State how many lines in the listing contain the string "cycle", and add nothing to that number.
========================================
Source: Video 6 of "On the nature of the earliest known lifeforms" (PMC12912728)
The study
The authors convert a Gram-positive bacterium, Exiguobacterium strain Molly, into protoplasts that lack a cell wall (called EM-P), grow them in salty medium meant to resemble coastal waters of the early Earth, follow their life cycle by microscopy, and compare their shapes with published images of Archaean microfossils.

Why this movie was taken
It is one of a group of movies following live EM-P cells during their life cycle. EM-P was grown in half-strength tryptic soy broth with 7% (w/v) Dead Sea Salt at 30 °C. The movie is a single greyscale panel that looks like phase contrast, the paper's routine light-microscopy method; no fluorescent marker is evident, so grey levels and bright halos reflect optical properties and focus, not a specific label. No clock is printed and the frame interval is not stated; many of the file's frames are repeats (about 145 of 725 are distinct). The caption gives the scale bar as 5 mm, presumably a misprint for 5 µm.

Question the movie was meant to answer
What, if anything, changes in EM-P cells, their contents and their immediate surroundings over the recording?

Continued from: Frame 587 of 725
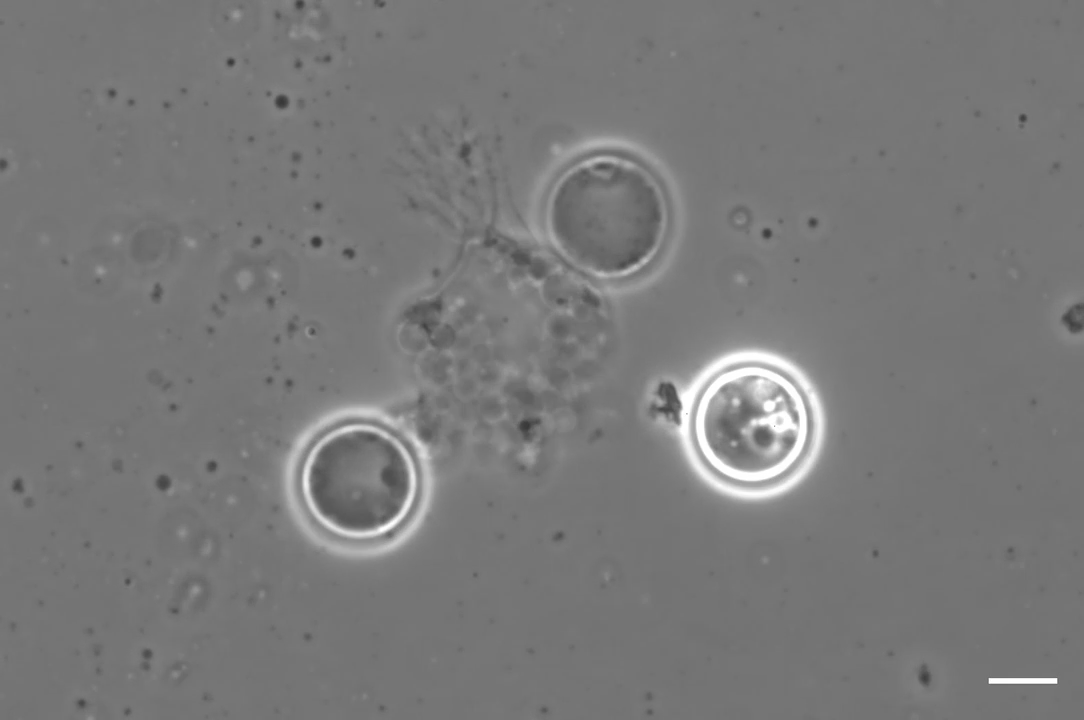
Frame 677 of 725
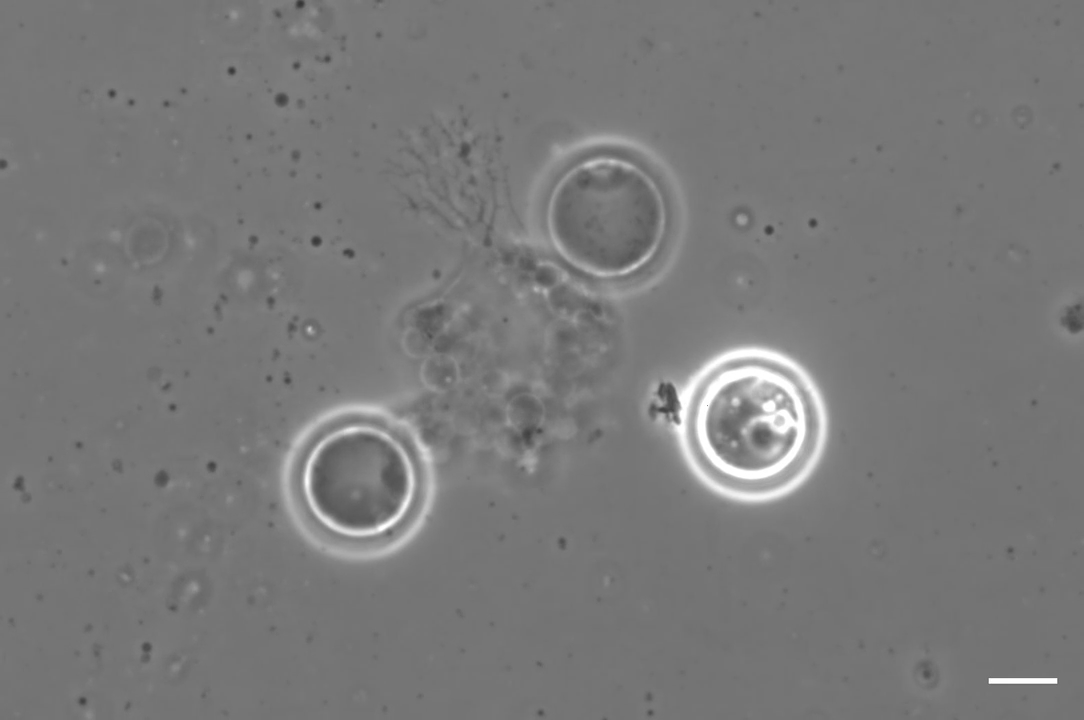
The opened cell is still moving slowly, and its larger compartments remain sealed. The round outline beside the dense clump is visible again in its place, and the clump has much of its earlier shape, so that vesicle's membrane is intact. The free body beside the touching cell keeps changing contrast with focus and shows no fragments.

Dense cytoplasm and vesicles on the flank beside the touching cell slide roughly 0.6 µm toward the open side, without a jump. The shoulder and the dense clump at the leading end move almost as far, about half a micron, while the cluster against the other intact cell moves less than 0.2 µm. That again fits a whole remnant carried forward and swinging about one held corner, rather than an envelope drawing in over a fixed base.

The thread fan does not move with it. It keeps its position relative to particles stuck to the glass, while the dense cytoplasm of the crown begins to pull off the fan's hub, consistent with tethers fixed at their outer ends.

The three intact cells remain closed; their widening halos follow focus. No new release or rupture is visible.

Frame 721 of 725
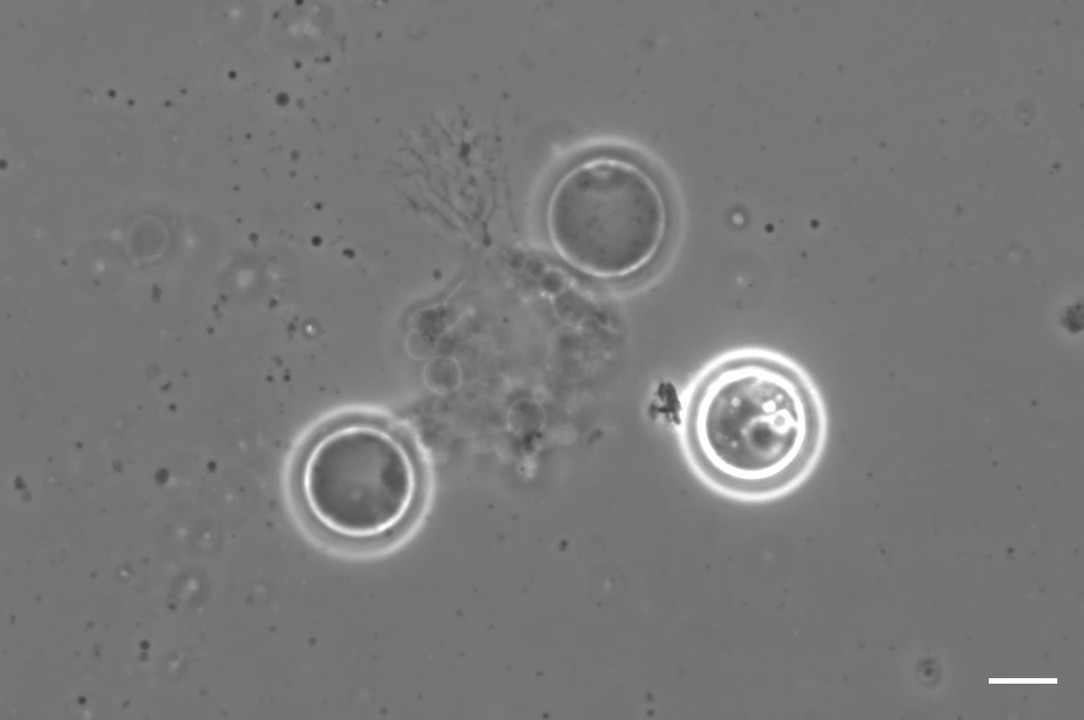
The opened cell is still moving slowly, with one corner held. Over this short interval the dense cytoplasm and vesicles beside the touching cell slide about 0.6 µm toward the open side, the dense clump at the leading end about a third of a micron and the shoulder about a quarter, while the cluster against the other intact cell does not move measurably.

The thread fan stays in place while the crown pulls away, leaving a clearer gap beside its dark hub. The fan is therefore held independently, probably by the substrate, and some tethers may have thinned out of sight or let go. Only a short strand is now clear on the flank between crown and shoulder, but whether the membrane has parted there is uncertain at this focus.

The larger vesicles remain round and separate, and the three intact cells keep their size and contents. Across the recording, then, the remnant was carried and swung gradually away from its anchored threads, changing shape on the way, without a confirmed rupture or vesicle escape; one pair of shoulder compartments may have fused. Whether the granules in its vesicles are viable offspring remains unanswered.

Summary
EM-P cells have no wall, so their membrane and osmotic balance hold their shape. Closed cells stay round, while an opened one is slack and takes the form that its attachments allow.

At frame 1 one cell is already open, exposing a crowd of vesicles. From frames 1 to 541 the remnant moves steadily toward its open side, mostly as a body: the crown travels about 6 µm and the dense clump at the leading end about 5 µm. The cluster against the other intact cell moves only 2.7 µm, so the remnant also pivots by about 10° around that corner. It becomes about 6% shorter along its path and wider across it, with little net compaction, and leaves a fan of threads behind. Because front and rear move together, shrinkage of the envelope is not the main cause. Depth-dependent flow, or an outside pull with uneven anchoring, is more likely; the movie does not report the force.

From frame 577 focus changes dominate the appearance. Slow movement continues to 721, where the fan stands clear of the dense cytoplasm. The three intact cells stay closed throughout. The frame interval is unknown, so I cannot give rates. Sizes assume a 5 µm bar; the bar in Video 5 would make the same cells about 30% smaller.

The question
The movie answers partly. The opened cell changes: it shifts, pivots and deforms while carrying vesicles and dense cytoplasm along (frames 1, 271, 541). The larger vesicles stay sealed, with no confirmed escape or rupture; apparent losses at 581 and 587 were focus effects. Two shoulder compartments become one between about 171 and 261, perhaps by fusion. The intact cells keep their diameters to within about 1% at constant focus, up to 541. In the surroundings, threads become exposed and some free particles drift opposite to the remnant. The opening itself was not recorded here, and Video 5 already begins with this cell open. In related EM-P work, daughter cells bud into hollow vesicles and are freed by rupture (PMC10963365), so the granules inside the vesicles, rather than the vesicles, are the candidate offspring. Their identity and viability remain untested here.

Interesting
1. The threads form a branching, partly beaded fan meeting at a dark hub (721), and the fan stays fixed relative to particles on the glass. In Video 7, of the same cells, a long strand still joins the fan to the remnant as it moves more than 10 µm farther, which favours membrane tethers; that movie's caption calls such strings membrane debris. Branched, anchored retraction fibres of animal cells look similar (PMC11900186), and EM-P lysis also releases DNA (PMC10963365). Membrane and DNA dyes, DNase and a non-stick coverslip would separate these.

2. A dark granule in the largest shoulder vesicle goes from the middle to the wall and then round it (1, 121, 361, 451), while the vesicle stays about 2.8 µm across. It may be a daughter cell or debris loose in a fluid lumen, or the vesicle may roll. DNA and membrane-potential dyes with fast imaging would tell.

3. The intact cell touching the remnant shifts roughly 0.5 µm the same way, while the refractile cell moves slightly the other way and the third about 0.4 µm sideways. Adhesion could transmit the motion, but in Video 7 the same cell moves another 2 µm after a visible gap has opened, so shared local flow, or threads too thin to see, is at least as likely. Tracer beads at several depths would test this.
========================================
> _Task response_
2